*** Opening Records for the task ***

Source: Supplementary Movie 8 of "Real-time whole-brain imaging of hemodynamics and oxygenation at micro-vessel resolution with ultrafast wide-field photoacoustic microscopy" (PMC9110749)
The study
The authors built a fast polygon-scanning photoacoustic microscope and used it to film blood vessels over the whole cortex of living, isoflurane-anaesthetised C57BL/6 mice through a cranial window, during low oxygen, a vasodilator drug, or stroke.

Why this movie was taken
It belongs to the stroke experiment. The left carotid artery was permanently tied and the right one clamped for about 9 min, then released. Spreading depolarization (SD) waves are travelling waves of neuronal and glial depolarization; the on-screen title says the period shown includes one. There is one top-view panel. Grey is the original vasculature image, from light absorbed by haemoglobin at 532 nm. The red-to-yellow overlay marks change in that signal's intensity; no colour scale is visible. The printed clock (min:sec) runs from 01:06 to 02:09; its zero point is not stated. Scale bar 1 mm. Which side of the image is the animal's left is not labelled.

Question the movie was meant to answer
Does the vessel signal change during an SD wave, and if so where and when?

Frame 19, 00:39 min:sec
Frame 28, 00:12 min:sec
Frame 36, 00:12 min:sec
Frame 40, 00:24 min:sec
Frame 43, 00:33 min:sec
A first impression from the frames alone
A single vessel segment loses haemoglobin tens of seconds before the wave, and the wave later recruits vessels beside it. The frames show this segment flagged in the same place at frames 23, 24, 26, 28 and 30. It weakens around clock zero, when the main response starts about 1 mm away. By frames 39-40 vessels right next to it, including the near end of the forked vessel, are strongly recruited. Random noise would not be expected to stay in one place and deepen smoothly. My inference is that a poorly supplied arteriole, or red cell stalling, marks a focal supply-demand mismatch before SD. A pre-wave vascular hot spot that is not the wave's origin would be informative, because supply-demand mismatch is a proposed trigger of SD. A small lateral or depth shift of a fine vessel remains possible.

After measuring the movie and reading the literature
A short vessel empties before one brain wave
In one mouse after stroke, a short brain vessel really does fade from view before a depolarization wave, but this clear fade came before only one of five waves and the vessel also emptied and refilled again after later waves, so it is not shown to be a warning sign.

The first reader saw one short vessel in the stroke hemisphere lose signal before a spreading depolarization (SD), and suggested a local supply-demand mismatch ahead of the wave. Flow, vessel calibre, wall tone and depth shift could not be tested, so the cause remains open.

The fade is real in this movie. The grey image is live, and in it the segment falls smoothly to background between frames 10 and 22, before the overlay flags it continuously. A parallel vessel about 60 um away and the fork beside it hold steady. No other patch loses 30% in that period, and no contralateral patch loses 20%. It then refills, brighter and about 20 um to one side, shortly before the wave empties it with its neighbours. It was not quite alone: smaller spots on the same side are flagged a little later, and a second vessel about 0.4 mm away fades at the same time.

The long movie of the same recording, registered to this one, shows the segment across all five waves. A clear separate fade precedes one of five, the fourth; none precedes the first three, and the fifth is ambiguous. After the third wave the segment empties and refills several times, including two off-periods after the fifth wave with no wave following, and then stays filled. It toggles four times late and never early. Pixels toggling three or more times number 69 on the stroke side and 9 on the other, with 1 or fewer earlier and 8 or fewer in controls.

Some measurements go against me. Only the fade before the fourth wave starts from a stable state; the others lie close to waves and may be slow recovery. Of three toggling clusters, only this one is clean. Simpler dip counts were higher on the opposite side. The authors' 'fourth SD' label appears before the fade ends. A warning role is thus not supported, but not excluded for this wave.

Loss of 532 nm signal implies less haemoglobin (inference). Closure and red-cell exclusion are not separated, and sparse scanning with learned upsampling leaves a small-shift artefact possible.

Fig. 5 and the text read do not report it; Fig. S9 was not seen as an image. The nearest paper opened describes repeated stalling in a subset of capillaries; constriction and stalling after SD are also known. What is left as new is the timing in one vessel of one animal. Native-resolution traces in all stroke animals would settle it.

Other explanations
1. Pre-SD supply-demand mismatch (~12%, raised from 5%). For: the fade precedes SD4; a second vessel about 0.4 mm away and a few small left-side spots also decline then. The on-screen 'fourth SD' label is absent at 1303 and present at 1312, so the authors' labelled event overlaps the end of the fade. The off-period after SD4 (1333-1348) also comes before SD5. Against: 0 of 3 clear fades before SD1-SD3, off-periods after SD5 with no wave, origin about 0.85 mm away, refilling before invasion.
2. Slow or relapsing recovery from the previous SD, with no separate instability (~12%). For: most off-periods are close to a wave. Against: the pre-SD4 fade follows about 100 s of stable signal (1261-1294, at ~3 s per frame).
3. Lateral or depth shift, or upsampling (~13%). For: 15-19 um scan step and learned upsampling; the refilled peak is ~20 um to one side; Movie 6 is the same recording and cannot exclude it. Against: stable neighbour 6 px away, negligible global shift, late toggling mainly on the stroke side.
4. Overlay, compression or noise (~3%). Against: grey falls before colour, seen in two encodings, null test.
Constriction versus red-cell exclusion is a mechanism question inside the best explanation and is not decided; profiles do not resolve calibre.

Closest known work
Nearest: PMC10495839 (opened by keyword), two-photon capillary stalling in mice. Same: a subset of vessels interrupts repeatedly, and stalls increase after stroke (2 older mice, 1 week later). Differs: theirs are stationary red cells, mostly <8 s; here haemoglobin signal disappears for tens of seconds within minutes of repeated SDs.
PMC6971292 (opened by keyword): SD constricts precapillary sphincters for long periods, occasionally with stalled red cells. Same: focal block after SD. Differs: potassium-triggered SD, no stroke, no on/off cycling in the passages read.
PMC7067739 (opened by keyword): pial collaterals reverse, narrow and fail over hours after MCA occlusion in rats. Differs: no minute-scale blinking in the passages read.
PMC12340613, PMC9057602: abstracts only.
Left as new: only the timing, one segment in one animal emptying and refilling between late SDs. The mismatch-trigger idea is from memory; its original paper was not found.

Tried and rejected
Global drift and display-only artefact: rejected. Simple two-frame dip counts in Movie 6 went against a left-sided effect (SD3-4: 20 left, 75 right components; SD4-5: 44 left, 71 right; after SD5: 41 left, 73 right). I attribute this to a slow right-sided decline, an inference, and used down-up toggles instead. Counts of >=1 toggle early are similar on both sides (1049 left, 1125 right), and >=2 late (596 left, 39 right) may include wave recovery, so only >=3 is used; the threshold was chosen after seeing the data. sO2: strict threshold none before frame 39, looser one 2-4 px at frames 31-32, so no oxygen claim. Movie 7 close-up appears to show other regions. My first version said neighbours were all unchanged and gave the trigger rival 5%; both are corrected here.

*** Closing Records for the task ***

**Task to carry out**
Taking the entries above, write out exactly the lines starting with the line containing "The authors built" and going on through the line containing "Frame 43, 00:33 min:sec", both included, and nothing else.

**Task result**
The authors built a fast polygon-scanning photoacoustic microscope and used it to film blood vessels over the whole cortex of living, isoflurane-anaesthetised C57BL/6 mice through a cranial window, during low oxygen, a vasodilator drug, or stroke.

Why this movie was taken
It belongs to the stroke experiment. The left carotid artery was permanently tied and the right one clamped for about 9 min, then released. Spreading depolarization (SD) waves are travelling waves of neuronal and glial depolarization; the on-screen title says the period shown includes one. There is one top-view panel. Grey is the original vasculature image, from light absorbed by haemoglobin at 532 nm. The red-to-yellow overlay marks change in that signal's intensity; no colour scale is visible. The printed clock (min:sec) runs from 01:06 to 02:09; its zero point is not stated. Scale bar 1 mm. Which side of the image is the animal's left is not labelled.

Question the movie was meant to answer
Does the vessel signal change during an SD wave, and if so where and when?

Frame 19, 00:39 min:sec
Frame 28, 00:12 min:sec
Frame 36, 00:12 min:sec
Frame 40, 00:24 min:sec
Frame 43, 00:33 min:sec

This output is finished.